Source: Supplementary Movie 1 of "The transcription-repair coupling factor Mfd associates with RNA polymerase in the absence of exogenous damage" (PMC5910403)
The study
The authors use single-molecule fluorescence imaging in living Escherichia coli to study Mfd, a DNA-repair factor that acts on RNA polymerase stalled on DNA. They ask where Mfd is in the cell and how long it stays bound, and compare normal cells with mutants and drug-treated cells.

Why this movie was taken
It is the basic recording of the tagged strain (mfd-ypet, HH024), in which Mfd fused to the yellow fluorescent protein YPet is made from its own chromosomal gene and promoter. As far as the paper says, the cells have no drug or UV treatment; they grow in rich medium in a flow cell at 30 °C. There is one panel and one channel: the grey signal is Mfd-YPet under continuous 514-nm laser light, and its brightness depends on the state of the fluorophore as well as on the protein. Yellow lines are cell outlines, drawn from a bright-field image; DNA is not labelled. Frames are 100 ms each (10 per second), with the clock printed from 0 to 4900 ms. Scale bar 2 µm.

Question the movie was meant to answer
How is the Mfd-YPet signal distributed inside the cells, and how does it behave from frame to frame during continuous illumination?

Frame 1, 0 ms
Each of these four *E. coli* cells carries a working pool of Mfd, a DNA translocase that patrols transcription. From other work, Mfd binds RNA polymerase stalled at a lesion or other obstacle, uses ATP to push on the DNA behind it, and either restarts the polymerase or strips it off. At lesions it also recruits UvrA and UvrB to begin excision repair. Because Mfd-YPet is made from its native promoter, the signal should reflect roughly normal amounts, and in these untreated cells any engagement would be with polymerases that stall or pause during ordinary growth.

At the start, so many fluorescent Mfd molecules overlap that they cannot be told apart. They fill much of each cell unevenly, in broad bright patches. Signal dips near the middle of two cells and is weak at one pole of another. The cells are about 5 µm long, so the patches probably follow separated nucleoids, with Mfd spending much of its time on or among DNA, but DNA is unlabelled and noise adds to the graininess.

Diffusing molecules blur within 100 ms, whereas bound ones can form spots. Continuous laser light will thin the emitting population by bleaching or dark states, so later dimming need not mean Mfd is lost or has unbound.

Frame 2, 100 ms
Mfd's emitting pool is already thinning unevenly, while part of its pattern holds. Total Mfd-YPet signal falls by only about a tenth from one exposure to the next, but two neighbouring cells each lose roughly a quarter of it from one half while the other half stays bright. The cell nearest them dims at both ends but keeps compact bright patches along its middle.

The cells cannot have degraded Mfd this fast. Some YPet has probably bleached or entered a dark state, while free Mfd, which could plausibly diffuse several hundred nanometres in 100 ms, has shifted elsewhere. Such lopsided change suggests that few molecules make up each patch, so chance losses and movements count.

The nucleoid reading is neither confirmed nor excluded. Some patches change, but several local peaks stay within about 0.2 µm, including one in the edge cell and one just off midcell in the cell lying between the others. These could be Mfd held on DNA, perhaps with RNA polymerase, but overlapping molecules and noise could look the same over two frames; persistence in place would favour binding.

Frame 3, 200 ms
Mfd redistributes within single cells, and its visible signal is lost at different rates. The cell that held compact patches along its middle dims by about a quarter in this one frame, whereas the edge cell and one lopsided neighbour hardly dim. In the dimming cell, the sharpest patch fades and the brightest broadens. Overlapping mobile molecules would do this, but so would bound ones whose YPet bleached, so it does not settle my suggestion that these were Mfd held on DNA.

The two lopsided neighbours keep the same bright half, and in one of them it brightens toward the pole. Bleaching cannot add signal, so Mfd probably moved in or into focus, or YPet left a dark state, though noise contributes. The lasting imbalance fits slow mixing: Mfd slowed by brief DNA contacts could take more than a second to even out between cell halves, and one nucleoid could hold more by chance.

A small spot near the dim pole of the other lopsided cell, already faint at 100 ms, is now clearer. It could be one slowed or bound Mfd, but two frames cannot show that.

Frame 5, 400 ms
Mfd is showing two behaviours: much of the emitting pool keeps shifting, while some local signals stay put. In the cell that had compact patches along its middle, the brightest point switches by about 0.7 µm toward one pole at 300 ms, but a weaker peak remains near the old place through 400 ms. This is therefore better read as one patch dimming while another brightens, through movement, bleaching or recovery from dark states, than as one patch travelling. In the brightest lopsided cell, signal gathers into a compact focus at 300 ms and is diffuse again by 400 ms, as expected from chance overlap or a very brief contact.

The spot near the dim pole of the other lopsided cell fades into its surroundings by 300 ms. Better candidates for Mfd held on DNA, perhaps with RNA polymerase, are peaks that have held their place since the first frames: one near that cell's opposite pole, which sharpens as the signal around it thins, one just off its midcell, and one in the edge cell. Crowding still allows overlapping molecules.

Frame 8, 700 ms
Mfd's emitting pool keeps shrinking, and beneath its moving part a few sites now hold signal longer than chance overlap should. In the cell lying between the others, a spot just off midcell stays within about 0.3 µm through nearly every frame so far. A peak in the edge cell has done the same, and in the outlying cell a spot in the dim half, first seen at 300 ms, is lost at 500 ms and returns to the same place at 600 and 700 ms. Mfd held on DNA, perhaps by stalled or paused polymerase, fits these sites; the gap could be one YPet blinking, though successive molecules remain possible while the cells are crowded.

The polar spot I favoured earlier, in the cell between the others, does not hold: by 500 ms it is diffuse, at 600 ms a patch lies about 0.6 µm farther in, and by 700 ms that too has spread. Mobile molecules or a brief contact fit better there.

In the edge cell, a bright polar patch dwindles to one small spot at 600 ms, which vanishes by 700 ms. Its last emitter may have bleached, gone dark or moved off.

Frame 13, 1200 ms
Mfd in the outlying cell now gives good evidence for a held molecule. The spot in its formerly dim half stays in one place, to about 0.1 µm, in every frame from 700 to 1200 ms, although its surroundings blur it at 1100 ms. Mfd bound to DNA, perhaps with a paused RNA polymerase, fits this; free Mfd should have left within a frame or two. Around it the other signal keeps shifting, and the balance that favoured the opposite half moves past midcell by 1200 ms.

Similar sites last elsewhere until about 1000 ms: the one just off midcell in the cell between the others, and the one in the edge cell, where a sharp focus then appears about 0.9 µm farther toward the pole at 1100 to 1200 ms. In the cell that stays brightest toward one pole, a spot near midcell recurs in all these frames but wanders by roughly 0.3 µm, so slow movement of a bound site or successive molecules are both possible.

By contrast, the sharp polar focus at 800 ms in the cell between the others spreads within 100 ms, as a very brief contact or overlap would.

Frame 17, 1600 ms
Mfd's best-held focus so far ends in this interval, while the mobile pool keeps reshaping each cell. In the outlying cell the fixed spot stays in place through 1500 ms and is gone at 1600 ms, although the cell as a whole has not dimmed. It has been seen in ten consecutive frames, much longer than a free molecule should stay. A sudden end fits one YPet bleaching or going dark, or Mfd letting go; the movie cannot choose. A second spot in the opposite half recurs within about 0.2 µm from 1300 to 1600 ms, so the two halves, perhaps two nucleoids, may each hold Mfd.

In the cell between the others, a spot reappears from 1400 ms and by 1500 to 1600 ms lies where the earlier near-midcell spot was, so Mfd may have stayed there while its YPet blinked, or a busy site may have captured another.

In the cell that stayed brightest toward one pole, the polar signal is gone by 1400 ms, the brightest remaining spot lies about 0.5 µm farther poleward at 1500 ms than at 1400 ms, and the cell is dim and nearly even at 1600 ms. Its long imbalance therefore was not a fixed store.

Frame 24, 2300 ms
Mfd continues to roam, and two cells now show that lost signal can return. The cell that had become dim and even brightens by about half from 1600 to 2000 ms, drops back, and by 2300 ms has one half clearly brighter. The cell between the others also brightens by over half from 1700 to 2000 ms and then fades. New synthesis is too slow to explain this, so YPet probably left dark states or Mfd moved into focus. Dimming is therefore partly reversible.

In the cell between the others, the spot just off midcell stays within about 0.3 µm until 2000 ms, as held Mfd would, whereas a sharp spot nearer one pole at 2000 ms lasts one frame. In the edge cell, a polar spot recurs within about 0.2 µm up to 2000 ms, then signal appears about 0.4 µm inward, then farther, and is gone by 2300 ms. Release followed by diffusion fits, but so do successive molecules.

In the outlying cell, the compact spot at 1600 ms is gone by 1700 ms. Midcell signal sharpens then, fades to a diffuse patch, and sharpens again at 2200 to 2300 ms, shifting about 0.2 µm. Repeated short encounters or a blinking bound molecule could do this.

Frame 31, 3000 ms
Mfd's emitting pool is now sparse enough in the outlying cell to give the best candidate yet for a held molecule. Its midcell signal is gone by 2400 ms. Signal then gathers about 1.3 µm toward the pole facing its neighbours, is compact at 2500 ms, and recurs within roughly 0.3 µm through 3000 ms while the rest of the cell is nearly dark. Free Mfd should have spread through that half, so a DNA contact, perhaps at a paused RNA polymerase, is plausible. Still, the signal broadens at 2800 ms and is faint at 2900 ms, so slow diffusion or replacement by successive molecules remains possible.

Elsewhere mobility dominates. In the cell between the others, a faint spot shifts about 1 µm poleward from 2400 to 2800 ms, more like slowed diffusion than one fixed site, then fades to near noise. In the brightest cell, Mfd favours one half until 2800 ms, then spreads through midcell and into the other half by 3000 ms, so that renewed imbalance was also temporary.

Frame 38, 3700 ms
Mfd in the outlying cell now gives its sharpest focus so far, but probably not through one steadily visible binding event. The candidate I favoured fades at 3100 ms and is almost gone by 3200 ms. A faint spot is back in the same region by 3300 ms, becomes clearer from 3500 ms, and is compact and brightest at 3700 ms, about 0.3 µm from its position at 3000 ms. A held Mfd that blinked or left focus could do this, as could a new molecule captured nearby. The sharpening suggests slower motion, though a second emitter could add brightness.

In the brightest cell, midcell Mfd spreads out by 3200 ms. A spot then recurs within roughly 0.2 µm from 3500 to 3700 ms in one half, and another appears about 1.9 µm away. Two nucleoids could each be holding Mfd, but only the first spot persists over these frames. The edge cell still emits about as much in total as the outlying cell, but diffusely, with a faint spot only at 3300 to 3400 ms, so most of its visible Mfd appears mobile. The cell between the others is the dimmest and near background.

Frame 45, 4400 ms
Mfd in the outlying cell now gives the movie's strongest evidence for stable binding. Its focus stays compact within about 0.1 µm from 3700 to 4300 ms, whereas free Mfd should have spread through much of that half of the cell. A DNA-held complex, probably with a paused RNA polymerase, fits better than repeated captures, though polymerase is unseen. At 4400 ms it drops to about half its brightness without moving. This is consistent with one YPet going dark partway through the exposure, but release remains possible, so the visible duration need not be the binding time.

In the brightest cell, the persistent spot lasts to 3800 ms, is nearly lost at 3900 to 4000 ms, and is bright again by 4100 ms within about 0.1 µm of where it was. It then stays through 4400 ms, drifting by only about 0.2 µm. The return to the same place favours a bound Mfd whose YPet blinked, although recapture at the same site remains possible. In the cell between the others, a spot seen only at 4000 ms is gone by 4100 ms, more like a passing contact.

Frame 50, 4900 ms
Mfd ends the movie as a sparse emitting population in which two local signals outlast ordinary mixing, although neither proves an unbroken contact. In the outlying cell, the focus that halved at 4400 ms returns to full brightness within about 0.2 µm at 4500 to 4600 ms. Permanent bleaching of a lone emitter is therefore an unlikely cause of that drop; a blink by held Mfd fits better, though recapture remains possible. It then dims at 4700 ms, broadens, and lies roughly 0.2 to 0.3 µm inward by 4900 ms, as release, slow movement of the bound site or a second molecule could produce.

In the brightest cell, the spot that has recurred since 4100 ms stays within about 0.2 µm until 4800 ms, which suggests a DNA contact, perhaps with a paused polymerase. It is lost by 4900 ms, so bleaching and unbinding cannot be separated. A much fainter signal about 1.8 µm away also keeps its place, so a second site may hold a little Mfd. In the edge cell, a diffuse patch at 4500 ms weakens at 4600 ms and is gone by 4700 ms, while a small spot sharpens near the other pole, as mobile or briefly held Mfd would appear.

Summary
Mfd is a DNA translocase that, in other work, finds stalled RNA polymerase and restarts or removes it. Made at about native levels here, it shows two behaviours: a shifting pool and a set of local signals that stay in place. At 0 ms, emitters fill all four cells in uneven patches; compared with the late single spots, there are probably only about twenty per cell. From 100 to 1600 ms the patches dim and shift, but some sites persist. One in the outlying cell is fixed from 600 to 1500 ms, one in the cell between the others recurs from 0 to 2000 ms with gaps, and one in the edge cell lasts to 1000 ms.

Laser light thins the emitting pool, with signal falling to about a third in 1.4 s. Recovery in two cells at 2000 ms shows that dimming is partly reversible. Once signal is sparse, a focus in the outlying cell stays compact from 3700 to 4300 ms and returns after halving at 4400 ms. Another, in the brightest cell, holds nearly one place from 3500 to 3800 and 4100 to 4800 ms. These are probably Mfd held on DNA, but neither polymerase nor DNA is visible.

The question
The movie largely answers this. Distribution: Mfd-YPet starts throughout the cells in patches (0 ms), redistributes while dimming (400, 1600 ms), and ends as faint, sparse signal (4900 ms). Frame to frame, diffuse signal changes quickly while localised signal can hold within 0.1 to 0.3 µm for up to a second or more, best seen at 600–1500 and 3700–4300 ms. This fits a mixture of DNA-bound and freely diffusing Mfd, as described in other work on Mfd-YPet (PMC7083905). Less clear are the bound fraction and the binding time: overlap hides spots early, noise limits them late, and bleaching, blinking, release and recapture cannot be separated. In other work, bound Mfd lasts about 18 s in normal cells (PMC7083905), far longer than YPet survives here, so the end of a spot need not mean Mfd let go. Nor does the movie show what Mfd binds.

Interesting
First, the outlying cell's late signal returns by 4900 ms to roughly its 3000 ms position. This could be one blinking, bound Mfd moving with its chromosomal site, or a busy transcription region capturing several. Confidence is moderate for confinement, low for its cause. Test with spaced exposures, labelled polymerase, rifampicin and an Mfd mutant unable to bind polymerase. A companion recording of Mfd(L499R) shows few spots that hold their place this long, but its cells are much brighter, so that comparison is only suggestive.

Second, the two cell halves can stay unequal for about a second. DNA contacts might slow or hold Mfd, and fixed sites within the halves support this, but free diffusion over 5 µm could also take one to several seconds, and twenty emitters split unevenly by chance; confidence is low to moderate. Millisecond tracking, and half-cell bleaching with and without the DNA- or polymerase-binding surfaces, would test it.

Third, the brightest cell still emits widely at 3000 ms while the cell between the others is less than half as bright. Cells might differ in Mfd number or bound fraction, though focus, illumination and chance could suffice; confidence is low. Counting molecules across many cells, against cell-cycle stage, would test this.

********

### WHAT THIS TASK INVOLVES:
I need every line of the material that includes "sharpest", so please copy them out.

### TASK RESPONSE:
Mfd redistributes within single cells, and its visible signal is lost at different rates. The cell that held compact patches along its middle dims by about a quarter in this one frame, whereas the edge cell and one lopsided neighbour hardly dim. In the dimming cell, the sharpest patch fades and the brightest broadens. Overlapping mobile molecules would do this, but so would bound ones whose YPet bleached, so it does not settle my suggestion that these were Mfd held on DNA.
Mfd in the outlying cell now gives its sharpest focus so far, but probably not through one steadily visible binding event. The candidate I favoured fades at 3100 ms and is almost gone by 3200 ms. A faint spot is back in the same region by 3300 ms, becomes clearer from 3500 ms, and is compact and brightest at 3700 ms, about 0.3 µm from its position at 3000 ms. A held Mfd that blinked or left focus could do this, as could a new molecule captured nearby. The sharpening suggests slower motion, though a second emitter could add brightness.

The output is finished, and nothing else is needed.